RECORDS PROVIDED —
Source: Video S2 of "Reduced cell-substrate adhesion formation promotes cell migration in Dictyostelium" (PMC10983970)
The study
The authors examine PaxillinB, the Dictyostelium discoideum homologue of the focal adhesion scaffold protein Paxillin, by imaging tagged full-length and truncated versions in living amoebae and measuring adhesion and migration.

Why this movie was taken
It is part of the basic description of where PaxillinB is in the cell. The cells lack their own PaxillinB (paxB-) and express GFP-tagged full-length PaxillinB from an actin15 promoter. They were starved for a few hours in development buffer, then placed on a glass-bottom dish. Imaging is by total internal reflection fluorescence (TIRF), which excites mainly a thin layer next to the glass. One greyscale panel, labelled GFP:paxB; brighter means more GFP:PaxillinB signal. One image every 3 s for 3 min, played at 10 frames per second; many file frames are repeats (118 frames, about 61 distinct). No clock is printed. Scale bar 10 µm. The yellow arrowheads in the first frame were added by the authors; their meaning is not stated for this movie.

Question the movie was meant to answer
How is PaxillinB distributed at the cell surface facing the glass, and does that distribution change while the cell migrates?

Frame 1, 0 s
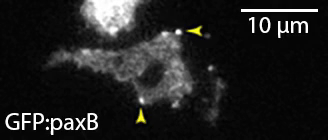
A starved Dictyostelium amoeba crawls by pushing out actin-driven pseudopods, gripping the surface briefly and pulling in its rear. It lacks canonical integrins; in other work, integrin-like Sib proteins and talins link the glass to actin, and PaxillinB, like animal paxillin, is thought to act as a scaffold at such contacts. Here GFP:PaxillinB replaces the missing native protein, and TIRF reports mostly what lies close to the glass, so the movie can test whether PaxillinB gathers at discrete sites and whether these persist or turn over as the cell moves.

At the start, the central cell holds PaxillinB in two pools. A diffuse, mottled pool fills the ventral footprint, probably cytosolic plus loosely cortical protein, while a few compact puncta stand out at the margin, including the two the authors marked. These are candidate adhesion sites, though one frame cannot show that they are anchored. The dark oval in the footprint is probably membrane lifted off the glass or an excluding organelle such as a vacuole. The cell is polarised, with a broad end and a narrow extension, probably front and tail. Faint separate patches beyond the broad end may be pseudopod tips touching down. The neighbour is far brighter, probably from higher expression or closer contact.

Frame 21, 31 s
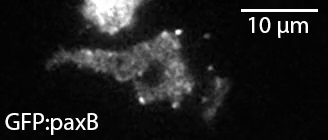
PaxillinB's mottled ventral pool rearranges within seconds, while its puncta have so far stayed put. The file holds its first image for 20 frames, so only one 3 s step separates this image from the start. In that step the two author-marked puncta and the neighbouring marginal ones keep their places on the glass, whereas a short streak near the broad end has given way to separate blobs and the dark oval has become a little smaller and less distinct. This fits a loosely held pool that exchanges quickly through cytosol and cortex, or a ventral membrane shifting closer to or farther from the glass. The cell body has barely advanced and 3 s is short, so stationary puncta do not yet show anchorage.

Beyond the broad end, the faint patch has widened and its outer edge has moved slightly outward, supporting the idea of a pseudopod actively spreading on the glass, joined to the body by membrane above the TIRF layer. The two isolated spots nearby have stayed fixed, and the one nearer the patch has dimmed by about a quarter; they could be contacts beneath raised membrane, filopodial tips or material left on the glass.

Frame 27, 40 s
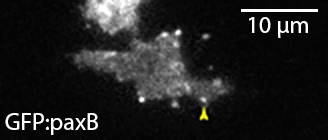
The cell is moving forward and forming a new contact as it goes, over about 18 s of real time. The pseudopod beyond the broad end is now continuous with the body: the gap at the glass filled in over about 9 s, confirming the earlier suspicion that both belong to one cell, probably as the raised membrane between them settled down. Within the pseudopod, a faint PaxillinB spot brightened over roughly 12 s and then stayed in place while the membrane on that side withdrew around it, leaving it at the edge; the authors now mark it. This suggests local recruitment to a nascent adhesion, although closer apposition to the glass could contribute to the brightening.

Meanwhile the tail tip has retracted about 3 µm, roughly 9 µm/min, probably by myosin II contraction, yet the older marginal puncta have not moved, which strengthens the case for anchorage. A bright spot also appeared on the tail's margin within the first few seconds and has stayed at one place on the glass while the tail tip slid toward it; it is now dimmer but still there, so the retracting rear carries a fixed site too. The dark oval has filled in, fitting resettled membrane or a departed or emptied vacuole.

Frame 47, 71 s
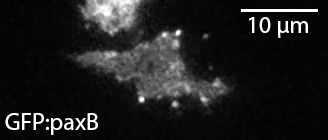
The cell continues the same movement, and its contacts are unchanged. The file holds the previous image for 20 frames, so only one 3 s step has passed and the near-stillness is not a pause. In that step the tail tip has drawn in by about another 0.4 µm while the pseudopod tip has hardly moved.

The newly marked PaxillinB spot is at the same place on the glass, now with a short, dimmer extension reaching outward, probably membrane settling around it or PaxillinB added to the contact. It has been recognisable at this site for about 20 s, consistent with a nascent adhesion that has lasted that long. A second, less contrasted punctum sits on the pseudopod's upper margin. The tail's marginal spot also persists at a fixed site, although the tail tip has slid about 3 µm since the start, which argues that it is held to the glass rather than carried with the membrane.

The older marginal puncta have kept their places for about 24 s. One of them remains bright beyond the footprint, probably under raised membrane or on a thin retraction fibre, though detached material is possible. The mottled ventral pool has again changed between these fixed sites.

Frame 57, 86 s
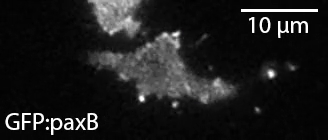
The cell is pulling in its rear while PaxillinB puncta appear on the glass several micrometres ahead of its pseudopod. Over these 30 s the tail tip has shortened by about 2.5 µm, nearly half of it in a single 3 s step, probably through myosin II contraction, while the pseudopod tip has advanced less than 1 µm. The fixed spot on the tail's margin faded early in this interval, having lasted about 30 s.

The first distant punctum appeared about 5 µm ahead of the pseudopod at 30 s of real time, brightened over roughly 12 s and then moved only about 0.3 µm; two more followed within about 20 s. They are probably first contacts of filopodia or raised membrane touching down; in other work PaxillinB is found at filopodial tips as well as ventral foci [PMC9197732]. Recruitment and closer apposition could both brighten them. No clear link joins them to this cell yet, so another arriving cell is possible. One isolated spot beside the body faded, then became a thin streak pointing toward the body, fitting a filopodium or retraction fibre more than detached debris.

The older lower-flank puncta and the pseudopod's marked site hold their places; the marked site looks blurred in this last image only, too brief to call a loss. On the neighbour-facing flank, by contrast, the marked punctum has slid about 0.4 µm inward with the margin. The neighbour has extended a small lobe while its opposite flank withdrew.

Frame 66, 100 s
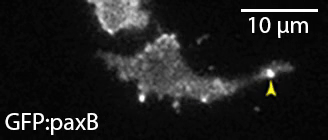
The cell is extending forward over a contact it had already made. A thin bridge of PaxillinB signal now joins the pseudopod to the distant puncta, first faint at about 69 s of real time and clear by 75 s, which makes the earlier alternative of another arriving cell unlikely. As with the first pseudopod, the tip touched down first and the membrane between probably settled or filled with cytoplasm afterward.

The brightest distant PaxillinB punctum, now marked by the authors, has held its place for about 50 s while membrane spread around and beyond it, as expected for a new adhesion. The outermost punctum instead merged into a diffuse band, so not every first contact stays compact. The site on the pseudopod's lower margin that the authors marked earlier is bright again at the same place, so its blurring at 54 s was momentary and that contact has persisted.

Behind, the tail tip has drawn in about another 1 µm, while the brightest lower-flank punctum stays almost fixed. On the neighbour-facing flank the marked punctum has dimmed and kept moving inward with the margin, now about 0.8 µm from where it began to slide, so it is gripping less firmly than the others or is tied to the membrane rather than the glass. The streak beside the body lengthened, then shortened, supporting a filopodium or retraction fibre. The neighbour's lobe reached toward this cell at about 60 s, then largely withdrew or lifted off within seconds.

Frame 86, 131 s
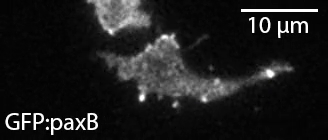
The cell's link to its forward contact has thickened abruptly. The file holds the previous image for 20 frames, so only one 3 s step separates the two and the unmoved pseudopod and tail tips say nothing about a pause. In that step the faint bridge became a continuous, tapering arm, its thinnest part about half as bright again, probably because more cytoplasm entered it or its membrane settled closer to the glass. The PaxillinB punctum in this arm has held its place for about 54 s since it appeared and remains at least as bright, which fits a stabilised adhesion, perhaps bearing tension, though force is not measured here.

The lower-flank puncta and the one on the pseudopod's lower margin also stay fixed, while the mottled ventral PaxillinB between them rearranges even within these few seconds. The compact spot on the pseudopod's upper margin is not new: it has sat near the same place for about a minute. An isolated spot below the arm has lost about half its signal in the same step, so contacts can differ in how long they last.

The streak beside the body now reads as a thin line reaching almost to the cell margin. Because it had been longer earlier and shortened only seconds ago, it is probably an existing filopodium or retraction fibre moving in and out of the TIRF layer rather than one growing anew.

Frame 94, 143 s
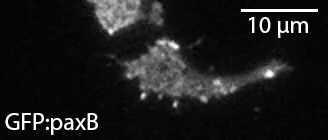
The cell is now releasing its rear, leaving thin membrane threads on the glass. Over these 24 s the broad tail end thinned, from about 87 s of real time, and its main body has drawn in by about 2.5 µm, probably through myosin II contraction; the faint strands left behind fit retraction fibres still attached at their ends. The pseudopod tip has not advanced, but the arm has widened, perhaps as cytoplasm moves forward, and its PaxillinB punctum has not shifted.

The brightest lower-flank punctum, bright for about 100 s from the start of the movie, has dimmed in the last few seconds. It had already crept inward by a few tenths of a micrometre while bright and moved slightly further as it dimmed, so some slippage may precede its release. Its outer neighbour and the puncta on the pseudopod's margins show no such creep. On the flank facing the neighbour, the older puncta have joined into a bright arc of PaxillinB that drew inward about 0.7 µm with the margin and is now parting in two. It behaves more like cortical enrichment or a membrane fold than an anchored contact.

The isolated site below the arm fell to background for about 12 s and has begun to reappear at the same place. The neighbour's lobe now appears as a separate patch, probably because the membrane joining it to the body lifted off the glass.

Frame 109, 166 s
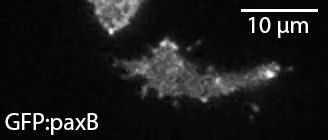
The cell is taking apart its older rear and flank contacts while keeping its forward one. Over these 45 s the brightest lower-flank PaxillinB punctum, already dimming, was gone within about 10 s, whereas its outer neighbour faded gradually to about half brightness nearly where it stood. This fits PaxillinB leaving old contacts at different rates, although membrane lifting off the glass would also dim them. Short, dim processes now reach back to the first site without rebuilding a compact punctum. The tail has become a fringe of thin threads, probably retraction fibres plus partly resettled membrane.

The arm's punctum has stayed put for about two minutes since it appeared while the arm broadened; its thin tip is breaking up, leaving a small separate spot. The pseudopod's upper-margin punctum brightened near 141 s of real time before easing back. A faint isolated spot beside the pseudopod, present from the first image, has not moved, and the cell margin has now spread up to it.

The arc on the flank facing the neighbour split into two spots that held within about 0.3 µm for 45 s as the margin bulged between them. They may be contacts after all, weakening my earlier cortical reading.

The neighbour's lobe rejoined its body by about 117 s, then withdrew by about 138 s. The isolated site below the arm has strengthened into a small irregular patch, perhaps a filopodium settling there.

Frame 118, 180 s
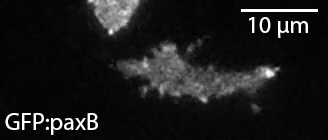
The cell ends the movie still anchored at the front while its rear remodels. The tail's threads lingered until about 174 s; within the next 3 s a smooth, dim lobe spread back about 1 µm along them. This may be resettling membrane, a bleb or a small protrusion, so rear withdrawal is not one-way. At the tail's base, a PaxillinB punctum sharpened over about 10 s and held its place through both movements, fitting a newly reinforced contact.

On the flank facing the neighbour, the paired PaxillinB spots stayed bright until about 162 s, then faded by roughly a third by the end without vanishing. As they faded, one slid inward by about 0.6 µm and converged on the other, as the margin drew in. That resembles weak or slipping contacts, or a contracting cortical fold, more than sites released where they stood. The upper-margin punctum at the pseudopod's base dispersed over about 10 s after lasting more than two minutes.

The arm's punctum has now persisted for about 150 s, and the one on the pseudopod's lower margin for nearly three minutes. PaxillinB thus marks sites lasting from seconds to minutes within a changing ventral pool; in other work PaxillinB foci are likewise long-lived and stationary [PMC9197732]. The arm's thin outer tip has withdrawn to just beyond its punctum. The streak beside the body faded and returned, probably as a filopodium or fibre moved in and out of the TIRF layer.

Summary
PaxillinB occupies two pools at this amoeba's ventral surface: a mottled pool that rearranges within seconds, and compact puncta, most of which stay fixed on the glass while the cell moves past them. Times here count each 3 s image once; the file holds three images for 20 frames each, so the labels run up to about 48 s late and three apparent pauses are not real. At 0 s the puncta lie mainly along the flanks. By 15 s (labelled 37 s) the pseudopod joined the body at the glass, and a marginal punctum formed within it that lasted to the end. From 30 s (labelled 74 s) new puncta appeared several micrometres ahead; a thin bridge reached them by 69–75 s and widened into an arm.

The tail drew in by about 9 µm in steps, leaving threads by 108 s, probably through myosin II contraction. The neighbour-facing puncta slid inward with the margin from about 30 s, merged into an arc near 90 s, split into a pair and faded after 162 s. The brightest opposite punctum was gone by about 117 s, while the arm's lasted 150 s, to the end. The cell thus makes front contacts and releases older ones as its footprint shifts about 6 µm toward the arm in three minutes.

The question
The distribution is shown clearly: GFP:PaxillinB is diffuse across the ventral footprint and concentrated in small puncta, mostly at margins and protrusions. It changes as the cell migrates: new puncta appear in or ahead of the pseudopod (3–50 s), stay put as membrane moves over them (the arm's for 150 s), and fade at the lower flank (102–162 s). Signal in the body did not fall overall, so bleaching does not explain these losses.

For migration the answer is partial. This is one slow cell, about 2 µm/min net, and the movie shows neither force nor adhesion directly. Without a membrane marker, recruitment cannot be separated from closer contact with the glass. Expression from the actin15 promoter may exceed native levels, and PaxillinB overexpression has been reported to impair adhesion [PMC9197732].

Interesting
1. A site can go dark and return. The isolated site below the arm fell to background at about 87–96 s and was back within roughly 0.3 µm by 105 s. PaxillinB may reload onto a lasting contact, as its exchange at puncta is fast (half-time about 2 s) [PMC12505270], or membrane may bob. Moderately sure of the return, unsure of the cause. Test: two-colour TIRF with a membrane marker and talin.

2. Contact precedes visible spreading. The arm's punctum appeared about 5 µm ahead of the pseudopod some 40 s before the bridge, so a filopodium or raised membrane may choose the next foothold. Fairly sure of the order at the glass. Test: combined TIRF and confocal or lattice light-sheet imaging with an actin marker, with and without filopodia (for example, cells lacking DdMyo7, which filopodia require [PMC8352590]).

3. Puncta grip unequally. The pseudopod's lower-margin site held within about 0.1 µm; the brightest lower-flank punctum crept inward 0.2–0.35 µm over about 100 s, then lost its signal in about 12 s; the marked neighbour-facing punctum slid about 0.8 µm with the margin. Slippage may precede release. Low confidence, from few puncta. Test: traction microscopy, tracking many puncta in myosin II-null cells, and VinculinB co-imaging, since VinculinB-positive puncta last longer [PMC12505270].

WHAT IS REQUIRED —
Where the listing above reaches the line that contains "The isolated site below the arm fell to background for", start retyping, and finish with the line that contains "Frame 109, 166 s"; reproduce those lines exactly and no others.

OUTPUT BELOW —
The isolated site below the arm fell to background for about 12 s and has begun to reappear at the same place. The neighbour's lobe now appears as a separate patch, probably because the membrane joining it to the body lifted off the glass.

Frame 109, 166 s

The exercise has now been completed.